This project examines the individual and structural factors that underlie a person's decision to vote. Prior research has made it clear that demographics affect how likely a person is to vote, and that increasing the costs associated with voting makes a person less likely to vote. The project constructs a new theory of voter turnout that merges these two findings, arguing that demographics determine political resources (including political knowledge and civic skills), which in turn determine whether a person is able to overcome the voting costs placed on him or her.

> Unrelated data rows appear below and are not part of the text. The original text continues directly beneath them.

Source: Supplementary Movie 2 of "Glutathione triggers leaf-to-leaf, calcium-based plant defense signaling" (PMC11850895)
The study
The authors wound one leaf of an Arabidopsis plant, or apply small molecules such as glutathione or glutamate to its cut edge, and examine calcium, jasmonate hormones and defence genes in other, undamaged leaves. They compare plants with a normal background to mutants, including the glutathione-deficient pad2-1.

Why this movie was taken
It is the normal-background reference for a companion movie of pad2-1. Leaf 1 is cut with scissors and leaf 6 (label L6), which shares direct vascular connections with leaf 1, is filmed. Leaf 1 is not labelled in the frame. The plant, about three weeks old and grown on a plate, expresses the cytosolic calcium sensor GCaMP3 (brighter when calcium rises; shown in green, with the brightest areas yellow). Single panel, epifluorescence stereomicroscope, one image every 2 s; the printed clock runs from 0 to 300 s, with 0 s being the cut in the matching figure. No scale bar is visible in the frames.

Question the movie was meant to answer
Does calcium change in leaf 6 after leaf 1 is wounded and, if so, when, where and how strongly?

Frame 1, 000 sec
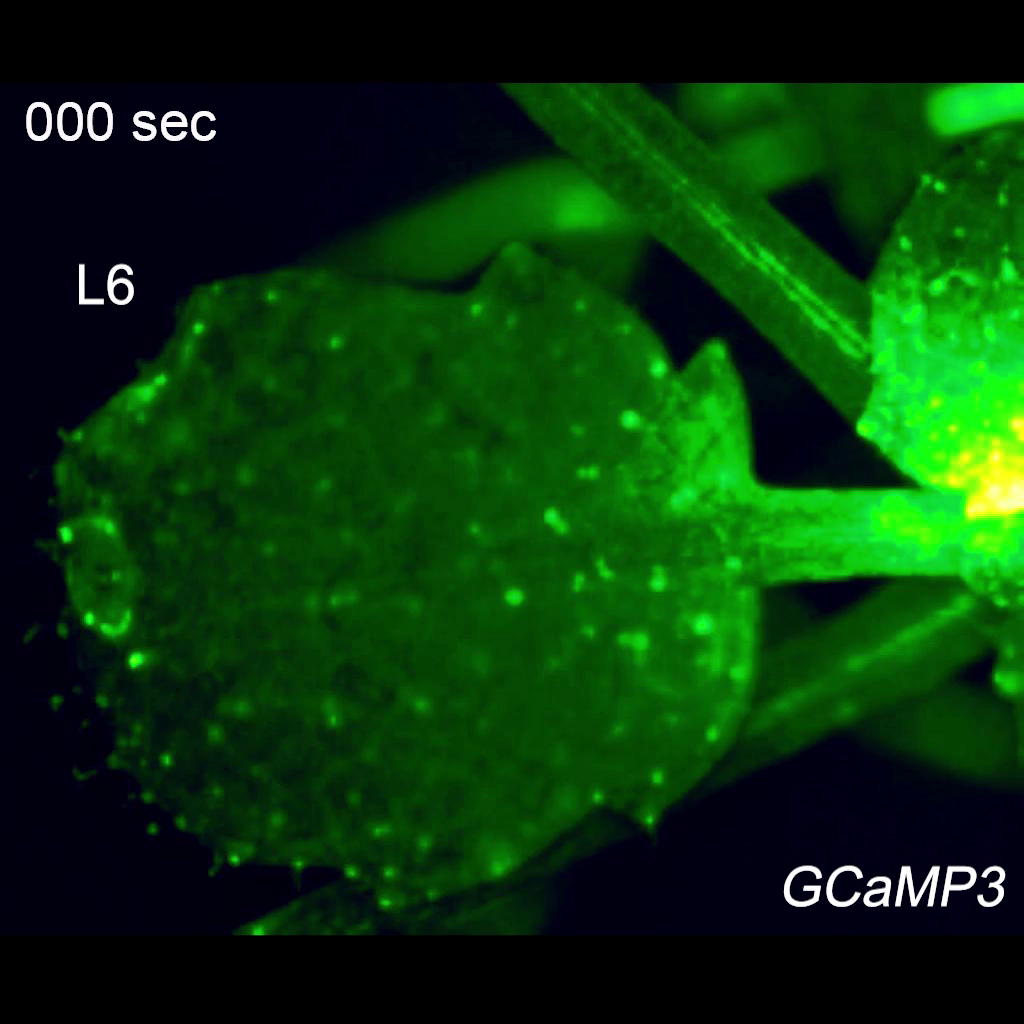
Leaf 6 is an undamaged leaf joined by its petiole to the shoot centre, where its vascular strands run into those serving leaf 1. In other Arabidopsis work, wounding leaks glutamate and changes pressure in the vasculature. Calcium and electrical signals that depend on glutamate receptor-like channels (GLR3.3 and GLR3.6) then travel along phloem and xylem-associated cells to connected leaves, where they help switch on jasmonate synthesis and defence. Cutting leaf 1 tests whether that signal reaches leaf 6 in a plant with normal glutathione; GCaMP3 reports it as cytosolic calcium rising.

At 0 s, leaf 6 looks at rest: its blade is uniformly dim and neither the midrib nor the side veins stand out, so no wave has visibly entered it. Scattered bright cells or small structures, some at the margin, are probably local differences in sensor level, autofluorescence or calcium. The petiole base and the young tissue at the shoot centre are much brighter, probably because small, cytoplasm-rich cells hold more sensor per area, though higher resting calcium is possible. Paired bright strands, probably vascular, run along a neighbouring petiole; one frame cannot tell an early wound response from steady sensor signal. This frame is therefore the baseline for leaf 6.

The project's intellectual merit is associated with its advances in theory and empirical research on voting. The project develops statistical models that test the interaction between demographics and voting costs to observe how voting costs differentially affect people based on their demographic characteristics. These models will account for demographics, the voting costs voters face, community characteristics, and the campaign environment. The project will provide insight into the costs that voters face and identify which types of voters are overburdened with voting costs and how turnout among these groups can be made more representative. The research examines voting costs that have received little attention in prior research, and incorporates several voting costs in the same model to discover precisely which costs are posing the greatest threat to turnout.
Studying voter turnout is of great importance because the people who vote tend to have more influence in matters of policy and government than those who do not vote. Voters have been shown to have different policy concerns than non-voters. If certain people routinely abstain from voting because the costs are too high, they may not be adequately represented in local, state, and federal government. This could leave segments of the population under-represented.